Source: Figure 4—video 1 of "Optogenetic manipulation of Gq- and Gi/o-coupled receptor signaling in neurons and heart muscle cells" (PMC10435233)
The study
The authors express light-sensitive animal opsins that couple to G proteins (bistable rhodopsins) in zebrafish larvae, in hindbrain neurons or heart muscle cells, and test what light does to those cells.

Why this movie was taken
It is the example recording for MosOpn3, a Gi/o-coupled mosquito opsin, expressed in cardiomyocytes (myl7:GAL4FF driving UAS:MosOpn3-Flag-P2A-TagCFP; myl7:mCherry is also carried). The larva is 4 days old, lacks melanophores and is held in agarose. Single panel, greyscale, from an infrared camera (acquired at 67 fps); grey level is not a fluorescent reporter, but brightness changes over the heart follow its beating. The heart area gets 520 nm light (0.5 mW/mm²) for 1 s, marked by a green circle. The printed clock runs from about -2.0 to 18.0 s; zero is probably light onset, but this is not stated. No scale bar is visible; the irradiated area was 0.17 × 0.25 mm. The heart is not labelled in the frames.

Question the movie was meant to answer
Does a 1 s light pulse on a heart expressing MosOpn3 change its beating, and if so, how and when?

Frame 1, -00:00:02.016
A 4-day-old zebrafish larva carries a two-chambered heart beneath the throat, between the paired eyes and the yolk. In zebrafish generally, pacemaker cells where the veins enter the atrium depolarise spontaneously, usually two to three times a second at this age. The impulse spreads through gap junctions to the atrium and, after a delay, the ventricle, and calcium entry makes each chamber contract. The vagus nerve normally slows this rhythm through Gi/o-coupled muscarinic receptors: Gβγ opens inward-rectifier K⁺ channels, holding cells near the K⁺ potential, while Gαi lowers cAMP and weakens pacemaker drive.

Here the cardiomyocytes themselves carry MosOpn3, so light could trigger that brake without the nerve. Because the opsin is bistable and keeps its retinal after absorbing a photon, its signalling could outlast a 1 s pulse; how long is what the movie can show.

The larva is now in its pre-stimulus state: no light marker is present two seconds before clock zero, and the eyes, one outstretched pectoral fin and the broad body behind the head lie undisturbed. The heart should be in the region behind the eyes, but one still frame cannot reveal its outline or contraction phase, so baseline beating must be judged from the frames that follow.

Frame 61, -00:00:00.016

--

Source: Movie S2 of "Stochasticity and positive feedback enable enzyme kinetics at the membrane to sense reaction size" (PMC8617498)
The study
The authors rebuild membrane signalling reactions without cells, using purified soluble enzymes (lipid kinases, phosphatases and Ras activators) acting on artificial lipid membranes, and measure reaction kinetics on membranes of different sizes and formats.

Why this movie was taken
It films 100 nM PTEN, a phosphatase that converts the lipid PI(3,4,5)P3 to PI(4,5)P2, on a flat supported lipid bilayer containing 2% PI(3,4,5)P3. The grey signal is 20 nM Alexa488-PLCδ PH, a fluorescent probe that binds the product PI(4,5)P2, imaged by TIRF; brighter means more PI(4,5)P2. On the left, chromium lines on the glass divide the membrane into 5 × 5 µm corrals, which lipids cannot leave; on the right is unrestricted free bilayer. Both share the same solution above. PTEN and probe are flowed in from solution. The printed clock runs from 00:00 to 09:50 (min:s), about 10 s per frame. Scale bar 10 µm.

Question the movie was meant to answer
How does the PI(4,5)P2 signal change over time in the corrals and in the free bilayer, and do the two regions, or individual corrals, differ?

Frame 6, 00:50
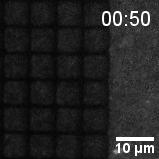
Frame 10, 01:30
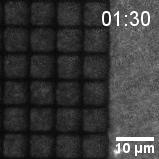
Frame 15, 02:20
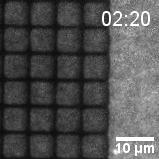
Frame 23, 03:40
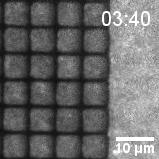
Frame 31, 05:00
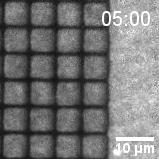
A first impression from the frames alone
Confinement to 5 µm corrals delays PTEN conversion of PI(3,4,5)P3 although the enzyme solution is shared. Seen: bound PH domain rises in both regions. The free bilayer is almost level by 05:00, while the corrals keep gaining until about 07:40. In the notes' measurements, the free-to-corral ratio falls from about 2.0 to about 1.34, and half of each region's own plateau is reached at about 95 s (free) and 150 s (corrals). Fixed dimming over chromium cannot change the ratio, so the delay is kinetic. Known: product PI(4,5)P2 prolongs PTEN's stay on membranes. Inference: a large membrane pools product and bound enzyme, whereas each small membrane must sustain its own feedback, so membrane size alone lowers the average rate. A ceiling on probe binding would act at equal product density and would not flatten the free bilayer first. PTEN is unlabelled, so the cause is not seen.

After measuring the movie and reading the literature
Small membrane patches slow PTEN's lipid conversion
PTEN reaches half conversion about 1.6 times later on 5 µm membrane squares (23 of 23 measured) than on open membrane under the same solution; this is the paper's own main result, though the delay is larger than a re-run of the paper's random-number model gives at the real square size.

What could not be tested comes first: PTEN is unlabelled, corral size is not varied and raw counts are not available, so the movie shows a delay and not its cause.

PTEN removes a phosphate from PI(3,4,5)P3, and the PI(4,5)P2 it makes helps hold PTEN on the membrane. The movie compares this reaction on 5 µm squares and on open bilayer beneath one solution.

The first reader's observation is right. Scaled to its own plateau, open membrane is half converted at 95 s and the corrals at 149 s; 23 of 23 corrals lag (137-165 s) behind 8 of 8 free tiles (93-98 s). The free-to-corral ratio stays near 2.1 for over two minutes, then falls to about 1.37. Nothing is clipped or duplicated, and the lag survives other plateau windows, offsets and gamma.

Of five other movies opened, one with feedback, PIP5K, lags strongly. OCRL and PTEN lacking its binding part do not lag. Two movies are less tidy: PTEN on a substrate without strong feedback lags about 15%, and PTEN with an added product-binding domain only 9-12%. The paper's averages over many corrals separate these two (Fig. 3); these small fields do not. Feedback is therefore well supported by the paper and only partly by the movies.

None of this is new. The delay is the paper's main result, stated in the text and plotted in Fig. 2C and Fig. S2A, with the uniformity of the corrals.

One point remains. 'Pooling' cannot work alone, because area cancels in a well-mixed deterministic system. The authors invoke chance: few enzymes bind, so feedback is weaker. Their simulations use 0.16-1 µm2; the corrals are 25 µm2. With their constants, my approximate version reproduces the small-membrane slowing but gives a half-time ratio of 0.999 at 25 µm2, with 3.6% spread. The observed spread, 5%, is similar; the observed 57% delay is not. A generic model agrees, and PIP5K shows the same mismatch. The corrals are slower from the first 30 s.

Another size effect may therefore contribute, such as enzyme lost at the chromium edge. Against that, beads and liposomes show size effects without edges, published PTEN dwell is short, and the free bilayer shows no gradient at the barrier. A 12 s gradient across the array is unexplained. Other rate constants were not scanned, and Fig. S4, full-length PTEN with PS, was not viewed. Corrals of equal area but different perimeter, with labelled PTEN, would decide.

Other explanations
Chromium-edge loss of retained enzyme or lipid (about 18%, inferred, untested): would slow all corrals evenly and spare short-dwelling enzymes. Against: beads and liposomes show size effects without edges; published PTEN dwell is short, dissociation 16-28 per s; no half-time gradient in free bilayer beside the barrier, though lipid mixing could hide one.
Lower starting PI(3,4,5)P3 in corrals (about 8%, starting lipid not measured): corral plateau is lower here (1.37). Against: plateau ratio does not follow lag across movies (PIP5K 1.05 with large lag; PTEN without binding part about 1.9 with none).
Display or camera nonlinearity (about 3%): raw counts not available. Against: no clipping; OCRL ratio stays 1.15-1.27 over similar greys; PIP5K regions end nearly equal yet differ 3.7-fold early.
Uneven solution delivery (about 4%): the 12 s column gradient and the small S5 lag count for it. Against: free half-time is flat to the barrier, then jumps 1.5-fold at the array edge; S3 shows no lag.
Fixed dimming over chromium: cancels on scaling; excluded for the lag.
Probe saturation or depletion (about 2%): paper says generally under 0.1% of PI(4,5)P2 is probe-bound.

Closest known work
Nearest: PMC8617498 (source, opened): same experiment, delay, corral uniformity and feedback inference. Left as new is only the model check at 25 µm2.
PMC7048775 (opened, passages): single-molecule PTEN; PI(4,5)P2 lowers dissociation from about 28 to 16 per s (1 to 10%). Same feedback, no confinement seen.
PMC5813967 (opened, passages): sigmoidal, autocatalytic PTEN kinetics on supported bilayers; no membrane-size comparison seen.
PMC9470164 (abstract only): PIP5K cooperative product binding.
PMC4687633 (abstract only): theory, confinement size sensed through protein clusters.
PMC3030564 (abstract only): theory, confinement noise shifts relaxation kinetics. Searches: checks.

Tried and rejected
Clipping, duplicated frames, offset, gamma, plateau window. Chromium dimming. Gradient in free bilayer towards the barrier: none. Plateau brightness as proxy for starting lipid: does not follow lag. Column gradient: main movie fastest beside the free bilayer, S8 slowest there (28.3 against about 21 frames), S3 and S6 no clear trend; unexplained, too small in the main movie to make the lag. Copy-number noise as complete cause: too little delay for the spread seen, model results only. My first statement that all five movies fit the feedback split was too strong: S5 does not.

_Work to complete_
Look above for the line with "Frame 6, 00:50" and the line with "Frame 31, 05:00", then copy them and all lines in between exactly as written, and only those, without any pictures.

_Solution to the exercise_
Frame 6, 00:50
Frame 10, 01:30
Frame 15, 02:20
Frame 23, 03:40
Frame 31, 05:00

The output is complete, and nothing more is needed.